START Data

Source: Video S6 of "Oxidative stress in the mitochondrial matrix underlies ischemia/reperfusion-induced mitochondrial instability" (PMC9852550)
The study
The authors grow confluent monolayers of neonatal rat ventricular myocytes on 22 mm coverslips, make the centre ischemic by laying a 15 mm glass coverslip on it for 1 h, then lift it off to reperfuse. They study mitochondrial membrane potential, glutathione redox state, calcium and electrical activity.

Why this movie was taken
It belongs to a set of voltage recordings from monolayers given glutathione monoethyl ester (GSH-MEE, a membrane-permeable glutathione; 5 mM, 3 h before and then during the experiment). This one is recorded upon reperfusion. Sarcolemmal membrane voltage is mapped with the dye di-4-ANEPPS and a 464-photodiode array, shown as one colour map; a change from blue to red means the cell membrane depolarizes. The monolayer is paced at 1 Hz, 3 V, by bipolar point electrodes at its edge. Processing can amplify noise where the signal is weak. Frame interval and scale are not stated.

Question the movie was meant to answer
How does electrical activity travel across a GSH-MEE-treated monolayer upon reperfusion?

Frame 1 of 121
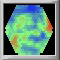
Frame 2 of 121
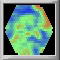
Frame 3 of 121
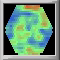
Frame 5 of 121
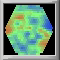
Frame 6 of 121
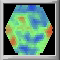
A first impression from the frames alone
A slow inward-to-outward activation track that repeats at the same site. In frames 1-5 a small depolarized spot moves in steps from the inner right flank toward the lower right rim, where the strong front appears in frame 5. A matching spot recurs at nearly the same place whenever the front is on the upper right rim (frames 7, 18, 35, 62, 83, 93, 103, 114), while the rim beside it is polarized. When that rim depolarizes (frames 38, 59, 117) a small polarized island sits there. By eye it covers ground several times more slowly than the rim wave. The fixed place and phase argue against random noise. Inference: partly recovered border myocytes conduct slowly enough to provide the return limb of a microreentrant circuit, as expected for poorly coupled or partly depolarized tissue.

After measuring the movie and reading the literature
Slow outward wave track at a reperfused border
In one heart-cell sheet recorded after simulated ischemia, a slow electrical wave ran outward along the same strip beside the silent centre in all 22 cycles of a self-sustained rhythm; whether that strip closes a small re-entry loop is likely but not proven.

The first reader saw a depolarized spot creep from the inner right flank to the lower right rim, again and again. It does. The monolayer ignores the 1 Hz pacing and runs at one rhythm of 5.33 frames, about 178 ms if the frame interval equals that of Videos S4 and S5, which is not stated. In 22 of 22 cycles the flank fires in order from (38,34) to (46,40), against 2 of 22 on a line through the centre. Relative to the right corner the delays are 0.13, 0.23, 0.42, 0.59 and 0.71 cycle at successive sites, with limits of about 0.02. Shuffling elements destroys the order. The spot is 2.4 times slower than the top and left rim but only 1.5 times slower than the nearby upper right rim, less than 'several times'. One of the listed frames, 93, does not show it.

Leakage of light from the bright rim does not explain it. The flank signal is larger than that at a neighbouring rim site and out of phase with it, and twelve models that fill the interior from the rim explain at most 16% of it. The two dim first steps at (38,30-32) may be leakage, so where the track begins is unknown.

Is it the return limb of a small circuit? Not proven. On rings of three elements or more in the flank, phase usually makes one full turn per cycle (78 of 88 rings at radius 3, 21 of 21 at radius 4), but at radius 2 most rings show none. One centre winds in 7 of 7 time windows, while others nearby do not. And 8 of 12 passive models give the same winding. The perimeter carries two turns, so the track may be only a slow branch of fronts circling the silent zone.

'Partly recovered border' is also only partly supported. The innermost track sites follow pacing weakly in S5 and follow the rhythm strongly in S6, but just 1 of 25 flank elements was below the same cut-off in S5: most of the flank already conducted. Slowness relative to the rim appears in S5 and is unchanged in S6. This assumes one monolayer. The cause of slow conduction was not tested.

The paper calls S6 'wavelets and reentry' and says reperfusion reentry persists with GSH-MEE. Border mini-reentry in recovering rat monolayers is known (PMC3174161). What remains new is a measured, fixed slow track in one recording.

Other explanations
1. Amplified noise (the authors' warning for the S5 centre): rejected for the track, 22/22 cycles against 2/22 in the centre. Under 1%.
2. Optical spread or smoothing of rim signal: fails for the track (12 passive-fill models, R2 at most 0.16; amplitude), but could make the dim first steps at (38,30-32). About 5% for the whole track, about 50% for those steps.
3. Slow border branch of fronts that circle the whole silent zone, with no independent microreentry: serious. Perimeter winding is 2, and rim data alone (depth 3-4) imply one turn in the flank. Against: the lower flank is activated outward, away from the centre. About 30%.
4. Focal source in the inner flank or centre feeding the track: outward spread fits and the dim entry hides the origin; large rings that wind argue against it as the only mechanism. About 8%.
5. Motion artefact: no contraction record, so not testable; ordered delays in every cycle make it unlikely. About 3%.

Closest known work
Nearest opened: PMC3174161 (Biktashev, Biktasheva, Sarvazyan 2011; passages): theory built on rat myocyte monolayers in which mini-reentries arise in poorly coupled layers of a recovering ischemic border, spread to better coupled tissue, and spirals drift with the border and pin. Same: border microreentry on reperfusion feeding outer tissue. What is left as new: a measured slow track, fixed for 22 cycles, in one coverslip-ischemia monolayer with GSH-MEE, and its delays.
PMC9852550 (source, opened): same movie; names wavelets and reentry, does not map them in what I read.
PMC6130777 (opened, passages): ectopic waves from edges of depolarized regions in rat monolayers; focal, not reentrant.
PMC4452796 (not opened, search opening only): reentry in rat monolayers, no ischemia.
Source refs 7 and 11 (regional uncoupling with slow conduction and reentry; coverslip reperfusion reentry) did not come up in the searches and may show similar maps; known only through the source's description.

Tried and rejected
Noise (shuffle, quarters, single cycles). Passive optical spread (12 fill models): fails for the track but reproduces the winding in 8 of 12, so my earlier claim of a rotor was narrowed. Circuit around the lower core alone: winding unstable. Second-harmonic phase as a propagation test: 0.6-4 SE on the inner track, not decisive. Singularities in the low-SNR centre and at the display edge: ignored. Not runnable: conduction in mm/s (no scale or interval), a second reperfusion monolayer, mitochondrial potential at the track. Failed scripts: checks.

END Data

Your answer must be the exact lines from the records above, from the one containing "Question the movie was meant to answer" through the one containing "Frame 6 of 121", both included, with every picture left out.

Question the movie was meant to answer
How does electrical activity travel across a GSH-MEE-treated monolayer upon reperfusion?

Frame 1 of 121
Frame 2 of 121
Frame 3 of 121
Frame 5 of 121
Frame 6 of 121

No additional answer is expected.